Bu 274 şehir iş başında

Bugüne kadar binden fazla şehir BM Şehirleri Sıfıra Yarış girişimine katıldı, ancak Oxford Üniversitesi’ne göre yalnızca 274 şehir (75’i Avrupa’da ve 52’si Kuzey Amerika’da) net sıfır emisyon resmi hedefi doğrultusunda çalışıyor. Nüfusu yarım milyonun üzerinde olan şehirleri izleyen Net Zero Tracker. Bu 274 şehirden 49’u hâlâ teklif aşamasındayken diğerleri halihazırda kesin, az çok bağlayıcı hedefler belirlemiş durumda. Ayrıca, 95 şehir yalnızca 2030 ile 2050 arasında değişen (2030 yılına kadar Roma ve Milano dahil) belirli bir tarihe kadar karbon nötrlüğe ulaşmak için genel bir taahhütte bulunurken, 118 şehir de oraya nasıl gidileceğine dair ayrıntılı bir belge açıkladı. ara hedefler ve 12 tanesi karbondan arındırma sürecini hâlihazırda yürürlükte olan mevzuata sabitlemiştir.

En kararlı belediye başkanları arasında, ülkeyi kömüre olan bağımlılıktan kurtarma konusunda isteksiz olan merkezi hükümetin çok ilerisinde olan Avustralyalılar yer alıyor. Avustralya 2050 yılına kadar karbon nötr olmayı hedeflerken, Melbourne belediye başkanı 2040 yılına kadar sıfır emisyona ulaşmaya yönelik ayrıntılı bir plan açıklarken Sidney 2035 yılına kadar karbon nötr olmayı planlıyor.
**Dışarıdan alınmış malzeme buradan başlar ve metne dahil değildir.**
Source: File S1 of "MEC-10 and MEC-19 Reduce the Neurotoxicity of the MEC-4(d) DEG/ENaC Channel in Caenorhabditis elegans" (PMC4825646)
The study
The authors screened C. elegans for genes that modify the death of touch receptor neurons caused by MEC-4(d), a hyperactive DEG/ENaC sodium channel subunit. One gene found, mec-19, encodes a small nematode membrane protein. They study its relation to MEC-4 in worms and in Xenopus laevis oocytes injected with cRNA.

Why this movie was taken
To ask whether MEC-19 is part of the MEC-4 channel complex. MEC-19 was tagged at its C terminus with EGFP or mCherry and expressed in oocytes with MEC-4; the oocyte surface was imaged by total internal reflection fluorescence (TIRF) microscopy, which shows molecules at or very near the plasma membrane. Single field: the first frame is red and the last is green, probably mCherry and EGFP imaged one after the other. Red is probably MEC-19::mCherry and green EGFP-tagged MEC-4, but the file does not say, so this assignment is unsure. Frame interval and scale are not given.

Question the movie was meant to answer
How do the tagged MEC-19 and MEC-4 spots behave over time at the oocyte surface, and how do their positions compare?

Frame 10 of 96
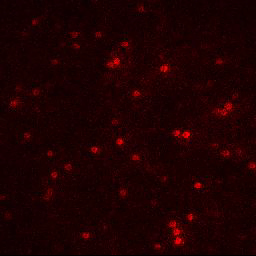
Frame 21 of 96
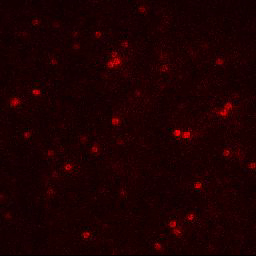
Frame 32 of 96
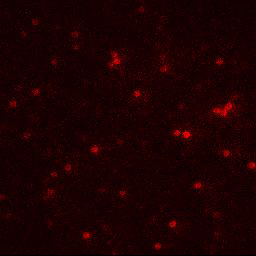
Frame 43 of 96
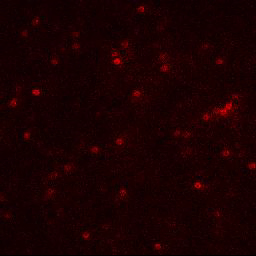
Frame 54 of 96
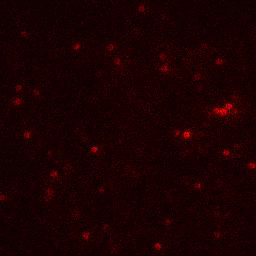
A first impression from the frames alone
The two proteins have different surface mobility, and the mobility pattern suggests the presumed labels are swapped. Seen: most mCherry puncta keep the same positions and neighbours for about 40 frames, even while they flicker. Most EGFP puncta appear, vanish or shift within a few frames, and only a few keep their places. Known from other work (as cited in the notes): MEC-4-containing channels are relatively immobile in oocytes. Inference: the fixed mCherry population behaves like MEC-4 and the mobile EGFP population like MEC-19. Under either assignment, one long-lived shared complex should not show two mobilities. This would fit MEC-19 acting on the channel elsewhere, for example on its surface delivery, or through brief contacts. The main caveat is that frame interval and exposure may differ between the two recordings.

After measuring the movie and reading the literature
Moving MEC-19, fixed MEC-4: already reported
In one patch of frog egg surface, red spots stay fixed and fade in place while most green spots wander; the paper itself says that MEC-19 moves and does not overlap with MEC-4, so green is probably MEC-19 and red probably MEC-4, but the result is not new.

The source paper already reports this result; the check adds numbers to it. What could not be tested comes first: no legend names the colours, no frame interval is given, the colours are sequential, and this is the paper's only movie. Everything below rests on one field.

The observation holds. A red spot is found again within 2 pixels 84% of the time in the next frame and 65% of the time thirty frames later; green gives 63% and 17%, against about 1% by chance. Every quadrant and every tolerance tried agrees. Drift is negligible, and red degraded to green brightness and noise stays at 80% and 61%. Of the longer tracks, 1 of 47 red and 21 of 44 green moved more than 2 pixels. Red spots do not spread even over thirty frames, while green displacement grows about fourfold over eight. Kymographs show the same: straight red columns that blink and end, and wandering green traces.

Three results limit this. Shuffling the frames shows that some of the largest green displacements are linking errors, although the time-ordered rise is not. A quarter of green detections lie at 17 lasting sites, so not all green moves. And green detections on red sites are 1.6 standard deviations above chance, not significant. Long-lived sites overlap at the chance level: 1 of 47 red sites, with about 0.5 expected. This tests shared fixed sites only, not brief contacts or moving complexes.

Which protein is which is inferred. The paper says that MEC-19 molecules moved on the oocyte surface even with MEC-4 and did not colocalize with it, citing this file, and that MEC-19 was tagged with EGFP or mCherry. The moving green is therefore most likely MEC-19::EGFP and the fixed red MEC-4. Against this, the MEC-4 constructs named for this imaging carry EGFP. In Fig 5B MEC-19::mCherry is a dense haze unlike the sparse red here. A longer green interval could also contribute, but would need to exceed thirtyfold to explain the gap alone.

The wider inference is also in print: the Discussion says MEC-19 is not part of the channel complex, may contact it transiently, and may promote removal or inhibit insertion. Co-immunoprecipitation, unchanged trimer counts and fewer MEC-4 spots fit that; partial overlap in neurons (Fig 3A) shows that contact is not excluded. The movie itself tests no mechanism. No other paper found in the searches reports it.

Verdict: a sound observation and a probable correction of the presumed labels, already in the source paper.

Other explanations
1. Longer frame interval for green: cannot be excluded without the interval, but red does not move even over 30 frames (median 0.40 to 0.47 px2, n = 293 pairs at lag 30), so green would need far more than 30 times the red interval (inference). About 0.06 as sole cause.
2. Labels as presumed (red MEC-19::mCherry, green MEC-4::EGFP), so MEC-4 is the mobile one. For: it fits the constructs named in Methods and Fig 5. Against: the text says MEC-19 moves, and MEC-19::mCherry in Fig 5B is a dense haze, not about 40 sparse spots, though a lower dose could change that. About 0.12.
3. Green only seems mobile because it is dimmer or noisier: rejected by the degraded-red control and bright green spots. Crowding causes some false links but not the time-ordered rise. About 0.02.
4. Fixed red spots are debris or autofluorescence: stepwise loss at 26 of 42 sites argues weakly against it; no uninjected-oocyte movie exists. About 0.07; compatible with mobile MEC-19.
5. Drift: rejected, at most 0.25 px.
6. Misregistered colours hide overlap: no shift up to 8 px gives more than 2 matches and none up to 40 px more than 4; a different field cannot be excluded.
Rivals 4 and 6 can hold together with others, so these do not sum to one.

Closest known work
PMC4825646 (source; opened) is the nearest and the only paper opened: same movie, same claim (MEC-19 moves, does not overlap MEC-4, is not in the complex, perhaps brief contact). Left as new: only the mobility numbers, the noise control and the probable colour assignment. Searches returned no other paper that measures MEC-4 or MEC-19 mobility in oocytes, judged from titles and openings. PMC8223032 (not opened): plasmin and MEC-4(d) currents. PMC5207767 (not opened): TIRF of labelled channels in oocytes, other proteins. Chen et al. 2015 and 2016 and Ulbrich and Isacoff 2007/2008, cited by the source, were not found and not read, so MEC-4 immobility from earlier work remains an untested lead.

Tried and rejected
Signal-to-noise explanation: rejected with a degraded-red control. Drift: rejected. Colocalization with shifts up to 40 px: nothing above chance near zero. Linking distances 3, 5, 7 px and match tolerances 1.5-4 px: same conclusion. Frame shuffling: supports time-ordered green motion but shows that some large green displacements are false links. A wholly mobile green population: rejected, 17 lasting sites. The paper was opened in the same batch as the first persistence measures, so later tracking was not blind to its claim.

Hindistan’da Mumbai en son net -sıfır (2050) planlarından birine sahip ) iklimi korumaya kararlı şehirler arasında yer alıyor ancak yine de iklimi korumayı hedefleyen merkezi hükümetten daha iddialı. karbon nötr 20 milyon nüfuslu metropol, 2021 yılında Güney Asya’da yol haritası üreten ilk şehir oldu ve toplu taşımayı elektrikli hale getirmek, güneş enerjisi ve yeşil bina yatırımları yapmak için büyük yatırımlara girişti. Güney Afrika’da Durban ve Johannesburg, 2021 gibi erken bir tarihte sıfır karbonlu yeni binaları zorunlu hale getirirken, Malezya’daki Kuala Lumpur, tüm yeni inşaatlarda yenilenebilir enerji kullanımını zorunlu hale getirdi.